Would you please copy each line of the data in which the string "trait" occurs?

▸ **Supplied data**:
○ ○ ○

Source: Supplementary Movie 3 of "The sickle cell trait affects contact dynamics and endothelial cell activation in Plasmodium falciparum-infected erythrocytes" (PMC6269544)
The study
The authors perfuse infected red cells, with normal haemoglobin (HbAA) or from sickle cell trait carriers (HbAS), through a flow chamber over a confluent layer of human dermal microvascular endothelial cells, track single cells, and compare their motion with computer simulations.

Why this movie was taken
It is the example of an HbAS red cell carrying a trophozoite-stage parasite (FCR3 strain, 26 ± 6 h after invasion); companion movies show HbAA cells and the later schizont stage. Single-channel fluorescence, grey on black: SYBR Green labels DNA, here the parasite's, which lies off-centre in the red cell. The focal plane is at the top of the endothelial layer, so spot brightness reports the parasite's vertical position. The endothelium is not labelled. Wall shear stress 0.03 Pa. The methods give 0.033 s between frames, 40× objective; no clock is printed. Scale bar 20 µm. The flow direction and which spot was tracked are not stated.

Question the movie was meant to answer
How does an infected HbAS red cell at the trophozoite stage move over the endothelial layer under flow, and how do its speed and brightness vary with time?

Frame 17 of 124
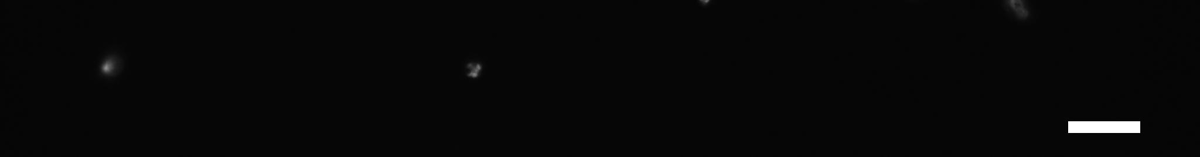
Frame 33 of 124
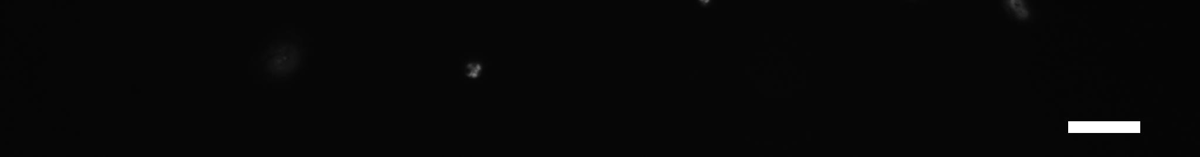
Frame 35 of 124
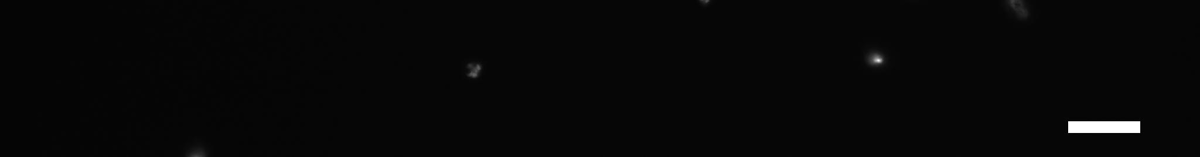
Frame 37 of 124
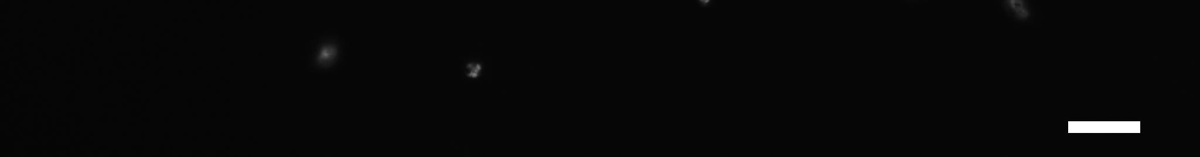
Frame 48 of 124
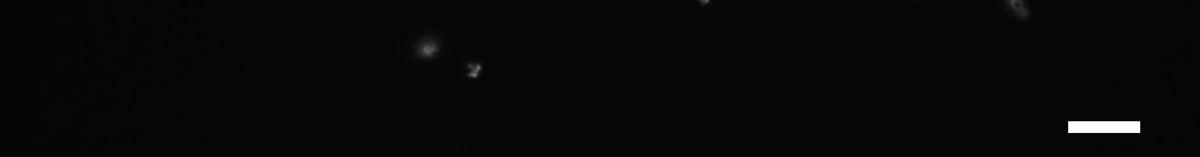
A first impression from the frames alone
Rotation of a parasite about 3 µm off-centre is enough to account for the speed swing, leaving little need for adhesive braking. Notes: the turn period is about 0.8 s (about 7.8 rad/s), and parasite speed runs from roughly 54 to 72 µm/s when low to 100 to 120 µm/s when high. Inference: half of that swing, about 24 to 27 µm/s, divided by the rotation rate gives a parasite about 3 to 3.5 µm from the rotation axis, which fits inside a red cell of about 4 µm radius. A rigid body turning forward would therefore reproduce most of the speed trace with its centre moving nearly steadily at about 82 µm/s. Parasite speed should not be read as host-cell speed, and slow phases are not by themselves evidence of PfEMP1 bonds. A disc tumbles unevenly, so the estimate is rough.

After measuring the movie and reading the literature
Parasite's circling may explain much apparent speed swing
In three trophozoite-infected red cells the glowing parasite speeds up and slows down as an off-centre spot on a turning body would, and in the one flip where cell and spot were both tracked their speeds differed, but nobody has yet shown how much of the swing is sticking to the vessel wall.

The deciding test, membrane and parasite together in an HbAS cell with and without receptor block, does not exist in these movies. The claim is therefore about what the tracked spot can and cannot tell us.

A parasite off-centre in a turning cell lags the cell when passing along the bottom and leads it over the top. In Movie 3 the spot does this for four turns at 7.8 rad/s: 65 µm/s when low, 105 when high, after removing 15 misplaced or torn frames. The departure from smooth drift is a once-per-turn oscillation equal to an offset of about 2.6 µm (2.46-2.73 leaving out any turn), below the reader's 3-3.5. A twice-per-turn term of 0.3 µm would have been detected; 0.09 was found in that fit, up to about 0.25 in others. The pattern holds in 3 of 3 trophozoite fluorescence cells, with offsets from 1.45 to 2.7 µm and small phase errors. One schizont shows no clear oscillation.

In phase-contrast Movie 5 one flip could be tracked for both outline and parasite. The parasite passes from 2.0 µm ahead of centre to 1.9 behind; the outline goes 25 to 33 to 20 µm/s while the parasite stays at about 19-25. In this flip, parasite speed is not cell speed.

Three results cut against the first reader. The Movie 5 outline is not steady: it ranges over 44-67 and later 17-34 µm/s, without significant locking to pose, variation similar in size to the Movie 3 swing. Its 2.0 µm offset would yield only about three-quarters of that swing (inference). And it drops from 60 to 30 µm/s in a few frames and stays slow, so capture or descent matters too. Any once-per-turn braking of the whole cell would be hidden inside the fitted offset. Circling as the main contributor is about 60% likely; 'little need for adhesive braking' is not shown.

The paper plots this trace (Fig. 1e) and the anticorrelation across many cells (Fig. 2d). It uses the off-centre parasite only to read height, and compares spot speed with simulated cell-centre speed, which cycles twice per turn. Its contact maps (Fig. 7c) take brightness maximum to minimum as a quarter turn, where an off-centre parasite implies a half. The marker effect is textbook; I did not find it discussed for this assay in a limited search.

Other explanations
1. Whole-cell adhesive braking once per turn, from uneven knobs or a lopsided cell: about 20-25% as main cause. Same signature as circling in Movie 3; not excluded. Against: in 1 of 1 dual-tracked flip the outline sped up during the pass inferred to be parasite-low.
2. Braking or height change of a symmetric disc, expected twice per turn as in the simulation: unlikely as main cause in 3 of 3 cells, second harmonic about 0.25 µm or less. Movie 5 outline speed was not significantly pose-locked, so it neither shows nor rules out a small effect.
3. Irregular centre-speed changes (endothelial relief, patchy capture): real in Movie 5; could add to any one turn, but four similar turns in Movie 3 argue against it as the main cause.
4. Defocus bias of position: unlikely; intensity-weighted and peak-weighted speeds agree closely.
5. Scrambled frames: not the cause; the swing survives their removal and recurs in movies without duplicates.

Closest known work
Nearest opened: PMC6269544 (source): same traces; off-centre parasite used for height only; parasite speed set beside simulated cell-centre speed. Left as new: the once-per-turn harmonic in 3 cells, and marker and outline speeds differing in 1 flip.

PMC7066226 (passages opened): trophozoite flipping and schizont rolling on CD36 cells at under 1 µm/s; the passages read do not separate marker from cell speed.
PMC3665641 (keyword check only): no match for flipping, centroid, fluctuation or tumbling terms.
PMC3228770 (search listing only, not opened): multiscale malaria red-cell model.
The source's refs 14 and 26 did not appear in the open search and were not read. That an off-centre marker on a rolling body speeds and slows is textbook kinematics.

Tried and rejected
Forward-only template tracking in Movie 5 lost the parasite at frame 79; redone from two seeds, frames 79-80 interpolated. Harmonic fits of the Movie 5 outline are unstable with so few turns (first harmonic; second harmonic 0.97 or 2.69 µm by trend order for frames 66-98); not used. My earlier statement that outline speed peaks near edge-on poses was not supported by the shift test and is withdrawn. Height from blur was dropped because lens aperture is not given. The main-movie speed correlation in a check takes equal steps across gaps and is not used. Movie 2 speeds in a check used the wrong scale; a check replaces them.

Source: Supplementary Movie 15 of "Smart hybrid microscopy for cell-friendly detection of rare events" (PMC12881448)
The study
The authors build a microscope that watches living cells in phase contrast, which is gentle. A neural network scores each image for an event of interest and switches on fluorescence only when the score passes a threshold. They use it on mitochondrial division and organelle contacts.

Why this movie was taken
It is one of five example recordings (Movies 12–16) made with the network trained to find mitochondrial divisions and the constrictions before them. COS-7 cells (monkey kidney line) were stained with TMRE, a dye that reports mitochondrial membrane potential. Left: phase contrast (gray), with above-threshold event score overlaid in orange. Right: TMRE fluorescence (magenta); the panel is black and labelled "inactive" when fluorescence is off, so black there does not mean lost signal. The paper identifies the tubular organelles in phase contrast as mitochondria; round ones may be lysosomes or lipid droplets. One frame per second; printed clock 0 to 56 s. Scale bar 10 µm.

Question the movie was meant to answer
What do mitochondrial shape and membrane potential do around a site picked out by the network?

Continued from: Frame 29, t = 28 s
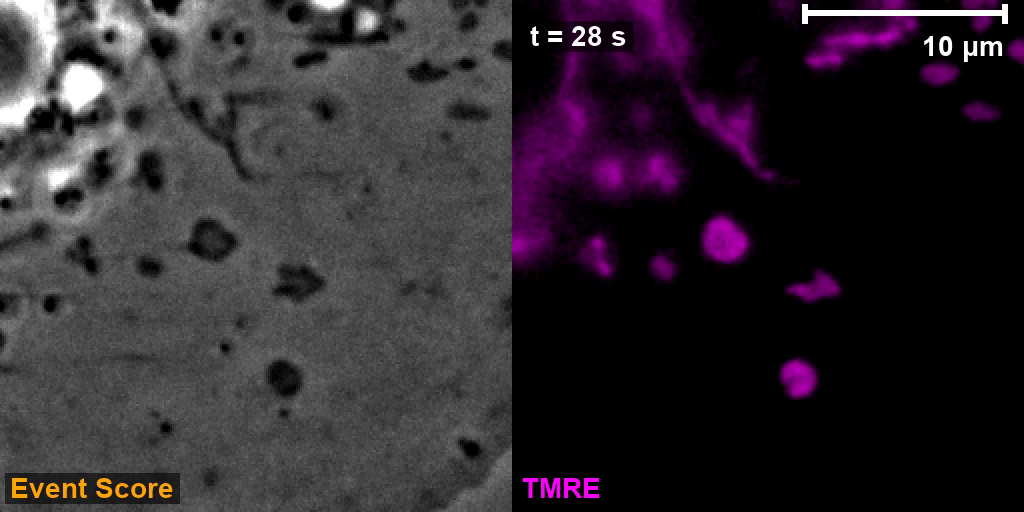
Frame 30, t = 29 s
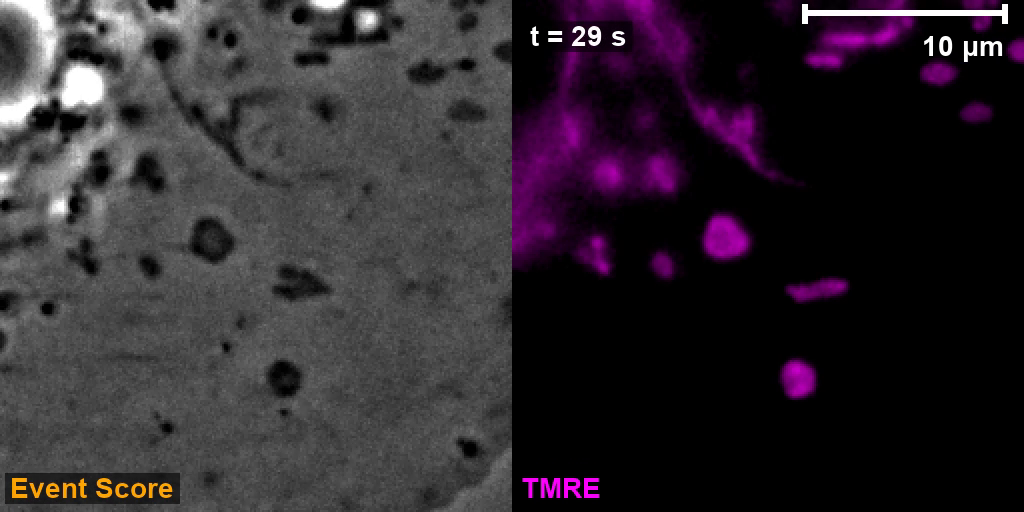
The branched mitochondrion is still being drawn out. The fine tubule, at first only a faint TMRE strand, is now clearly visible in phase contrast too, curving about 2 µm beyond the former blunt tip. In TMRE the tubule is more continuous and reaches roughly 0.3–0.4 µm farther. Matrix therefore follows the membrane into an energised tubule, rather than the membrane pulling out as an empty tether. This strengthens the case for kinesin pulling along a microtubule, although a moving ER contact could do the same. At its inner end it stays joined to the tubule from the crowded region, so the pair spans a single stretched line.

The hook daughter's compaction was brief. Its body becomes a slim rod about 3 µm long in TMRE, its outer end advancing by about 0.4 µm as the side lobe disappears. Phase contrast still shows the arrowhead, partly because it was captured slightly earlier and partly because the nested round body without TMRE still lies against the hook. Renewed pulling along one axis would explain the change.

The swollen daughter keeps its thin process toward the crowded region. Thirteen seconds after the gap opened, both daughters remain separate and hold TMRE.

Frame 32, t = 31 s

○ ○ ○

▸ **Response to the exercise**:
Source: Supplementary Movie 3 of "The sickle cell trait affects contact dynamics and endothelial cell activation in Plasmodium falciparum-infected erythrocytes" (PMC6269544)
The authors perfuse infected red cells, with normal haemoglobin (HbAA) or from sickle cell trait carriers (HbAS), through a flow chamber over a confluent layer of human dermal microvascular endothelial cells, track single cells, and compare their motion with computer simulations.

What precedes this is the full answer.